→ WORKING DATA
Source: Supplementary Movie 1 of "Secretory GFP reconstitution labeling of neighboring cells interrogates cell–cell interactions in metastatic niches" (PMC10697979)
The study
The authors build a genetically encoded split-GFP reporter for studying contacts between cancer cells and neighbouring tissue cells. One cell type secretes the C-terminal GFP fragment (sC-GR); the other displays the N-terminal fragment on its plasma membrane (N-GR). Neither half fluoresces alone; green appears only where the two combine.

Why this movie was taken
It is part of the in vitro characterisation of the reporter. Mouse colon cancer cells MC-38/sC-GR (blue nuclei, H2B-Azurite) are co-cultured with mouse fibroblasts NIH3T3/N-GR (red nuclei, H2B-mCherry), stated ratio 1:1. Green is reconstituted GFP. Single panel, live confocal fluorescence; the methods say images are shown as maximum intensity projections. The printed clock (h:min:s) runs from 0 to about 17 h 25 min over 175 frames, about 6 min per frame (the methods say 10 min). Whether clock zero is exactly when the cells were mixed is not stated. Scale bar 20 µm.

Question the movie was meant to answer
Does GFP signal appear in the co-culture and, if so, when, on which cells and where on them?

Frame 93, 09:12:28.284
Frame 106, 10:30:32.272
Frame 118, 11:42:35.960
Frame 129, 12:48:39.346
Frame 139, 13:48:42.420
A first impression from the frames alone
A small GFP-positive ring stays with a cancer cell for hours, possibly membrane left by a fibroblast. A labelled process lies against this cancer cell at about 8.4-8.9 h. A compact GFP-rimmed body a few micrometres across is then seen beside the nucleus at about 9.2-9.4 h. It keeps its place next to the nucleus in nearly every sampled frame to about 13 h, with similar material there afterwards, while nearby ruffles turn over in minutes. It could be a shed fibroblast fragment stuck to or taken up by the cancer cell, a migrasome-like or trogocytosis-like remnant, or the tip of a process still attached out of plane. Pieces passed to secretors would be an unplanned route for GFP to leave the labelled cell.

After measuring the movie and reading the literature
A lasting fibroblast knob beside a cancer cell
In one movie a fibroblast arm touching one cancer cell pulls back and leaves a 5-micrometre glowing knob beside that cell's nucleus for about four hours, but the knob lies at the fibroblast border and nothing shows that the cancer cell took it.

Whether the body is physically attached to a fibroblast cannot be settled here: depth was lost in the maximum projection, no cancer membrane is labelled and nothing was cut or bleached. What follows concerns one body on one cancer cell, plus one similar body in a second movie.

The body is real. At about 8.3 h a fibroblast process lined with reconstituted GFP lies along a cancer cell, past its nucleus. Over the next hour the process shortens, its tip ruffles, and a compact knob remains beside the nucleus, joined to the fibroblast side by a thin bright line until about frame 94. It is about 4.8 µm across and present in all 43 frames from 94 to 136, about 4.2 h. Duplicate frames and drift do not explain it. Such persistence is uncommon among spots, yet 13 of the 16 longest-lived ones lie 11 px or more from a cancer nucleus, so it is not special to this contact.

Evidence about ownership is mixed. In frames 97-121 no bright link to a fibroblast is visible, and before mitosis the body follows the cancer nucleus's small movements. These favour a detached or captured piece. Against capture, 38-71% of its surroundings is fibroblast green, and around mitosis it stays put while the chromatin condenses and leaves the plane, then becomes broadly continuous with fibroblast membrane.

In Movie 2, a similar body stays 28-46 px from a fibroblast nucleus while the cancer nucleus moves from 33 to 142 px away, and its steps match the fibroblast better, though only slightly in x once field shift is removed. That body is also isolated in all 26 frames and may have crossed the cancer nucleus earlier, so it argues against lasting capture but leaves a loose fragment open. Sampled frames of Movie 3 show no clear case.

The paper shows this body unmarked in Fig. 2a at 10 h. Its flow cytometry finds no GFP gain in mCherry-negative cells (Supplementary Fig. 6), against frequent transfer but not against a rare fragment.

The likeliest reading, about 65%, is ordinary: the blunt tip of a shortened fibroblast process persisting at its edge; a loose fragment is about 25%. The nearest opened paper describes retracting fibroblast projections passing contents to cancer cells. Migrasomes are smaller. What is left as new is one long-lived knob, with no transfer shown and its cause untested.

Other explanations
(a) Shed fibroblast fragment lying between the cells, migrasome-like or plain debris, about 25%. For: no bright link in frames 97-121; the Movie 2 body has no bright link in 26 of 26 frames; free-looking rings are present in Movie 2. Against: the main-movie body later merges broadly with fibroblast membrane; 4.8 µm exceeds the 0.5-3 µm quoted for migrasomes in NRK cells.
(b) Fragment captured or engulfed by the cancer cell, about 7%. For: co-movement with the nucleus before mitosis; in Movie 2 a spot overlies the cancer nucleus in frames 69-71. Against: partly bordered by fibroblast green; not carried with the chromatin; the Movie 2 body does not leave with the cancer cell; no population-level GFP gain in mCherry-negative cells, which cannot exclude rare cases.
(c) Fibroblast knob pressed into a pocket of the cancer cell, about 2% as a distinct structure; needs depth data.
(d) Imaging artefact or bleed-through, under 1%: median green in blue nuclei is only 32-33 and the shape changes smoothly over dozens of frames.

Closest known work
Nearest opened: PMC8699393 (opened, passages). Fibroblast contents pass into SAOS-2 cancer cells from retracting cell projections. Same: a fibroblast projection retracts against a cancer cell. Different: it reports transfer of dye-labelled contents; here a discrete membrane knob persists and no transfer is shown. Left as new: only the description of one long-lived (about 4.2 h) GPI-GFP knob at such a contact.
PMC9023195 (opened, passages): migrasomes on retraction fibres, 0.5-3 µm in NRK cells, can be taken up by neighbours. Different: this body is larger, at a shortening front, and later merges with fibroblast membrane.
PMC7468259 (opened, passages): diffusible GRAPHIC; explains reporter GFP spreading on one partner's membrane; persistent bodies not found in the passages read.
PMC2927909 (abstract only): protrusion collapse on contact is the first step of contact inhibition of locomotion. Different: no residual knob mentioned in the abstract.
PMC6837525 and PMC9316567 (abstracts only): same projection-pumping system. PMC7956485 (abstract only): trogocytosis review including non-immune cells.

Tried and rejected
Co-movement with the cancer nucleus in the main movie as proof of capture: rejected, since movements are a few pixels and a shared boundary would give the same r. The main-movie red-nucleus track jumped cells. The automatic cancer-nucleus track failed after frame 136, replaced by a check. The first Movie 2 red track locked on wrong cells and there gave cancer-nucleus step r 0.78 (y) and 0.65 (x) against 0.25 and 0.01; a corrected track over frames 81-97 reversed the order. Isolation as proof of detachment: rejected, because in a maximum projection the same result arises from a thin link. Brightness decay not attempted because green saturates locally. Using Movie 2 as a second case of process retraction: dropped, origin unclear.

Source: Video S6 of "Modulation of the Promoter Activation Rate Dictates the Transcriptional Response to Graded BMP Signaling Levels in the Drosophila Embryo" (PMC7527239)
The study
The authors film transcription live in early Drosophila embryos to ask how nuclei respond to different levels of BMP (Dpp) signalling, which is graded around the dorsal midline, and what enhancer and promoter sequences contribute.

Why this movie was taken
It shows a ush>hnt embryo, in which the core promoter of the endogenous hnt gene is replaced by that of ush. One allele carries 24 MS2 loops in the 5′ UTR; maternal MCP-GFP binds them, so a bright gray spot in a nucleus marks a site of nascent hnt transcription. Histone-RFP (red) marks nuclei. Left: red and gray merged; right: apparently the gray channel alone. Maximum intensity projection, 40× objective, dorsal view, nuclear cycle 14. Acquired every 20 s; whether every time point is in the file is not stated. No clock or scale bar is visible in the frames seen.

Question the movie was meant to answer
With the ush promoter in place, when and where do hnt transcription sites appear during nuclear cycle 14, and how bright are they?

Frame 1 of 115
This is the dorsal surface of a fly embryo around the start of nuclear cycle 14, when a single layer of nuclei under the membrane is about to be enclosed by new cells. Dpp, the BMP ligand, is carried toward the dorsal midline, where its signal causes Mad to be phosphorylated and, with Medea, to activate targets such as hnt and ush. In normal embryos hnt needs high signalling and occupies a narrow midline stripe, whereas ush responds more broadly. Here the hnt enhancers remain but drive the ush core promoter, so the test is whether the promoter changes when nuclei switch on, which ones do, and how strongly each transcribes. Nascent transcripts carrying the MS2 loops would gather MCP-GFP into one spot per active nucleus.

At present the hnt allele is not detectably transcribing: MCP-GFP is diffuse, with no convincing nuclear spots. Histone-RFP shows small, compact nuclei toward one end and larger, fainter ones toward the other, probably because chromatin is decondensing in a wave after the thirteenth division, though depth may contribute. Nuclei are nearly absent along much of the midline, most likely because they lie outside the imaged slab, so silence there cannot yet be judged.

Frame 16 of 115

→ TASK INSTRUCTIONS
Copy whichever lines in the listing above contain the word "Source".

→ OUTPUT FOR THIS TASK
Source: Supplementary Movie 1 of "Secretory GFP reconstitution labeling of neighboring cells interrogates cell–cell interactions in metastatic niches" (PMC10697979)
Source: Video S6 of "Modulation of the Promoter Activation Rate Dictates the Transcriptional Response to Graded BMP Signaling Levels in the Drosophila Embryo" (PMC7527239)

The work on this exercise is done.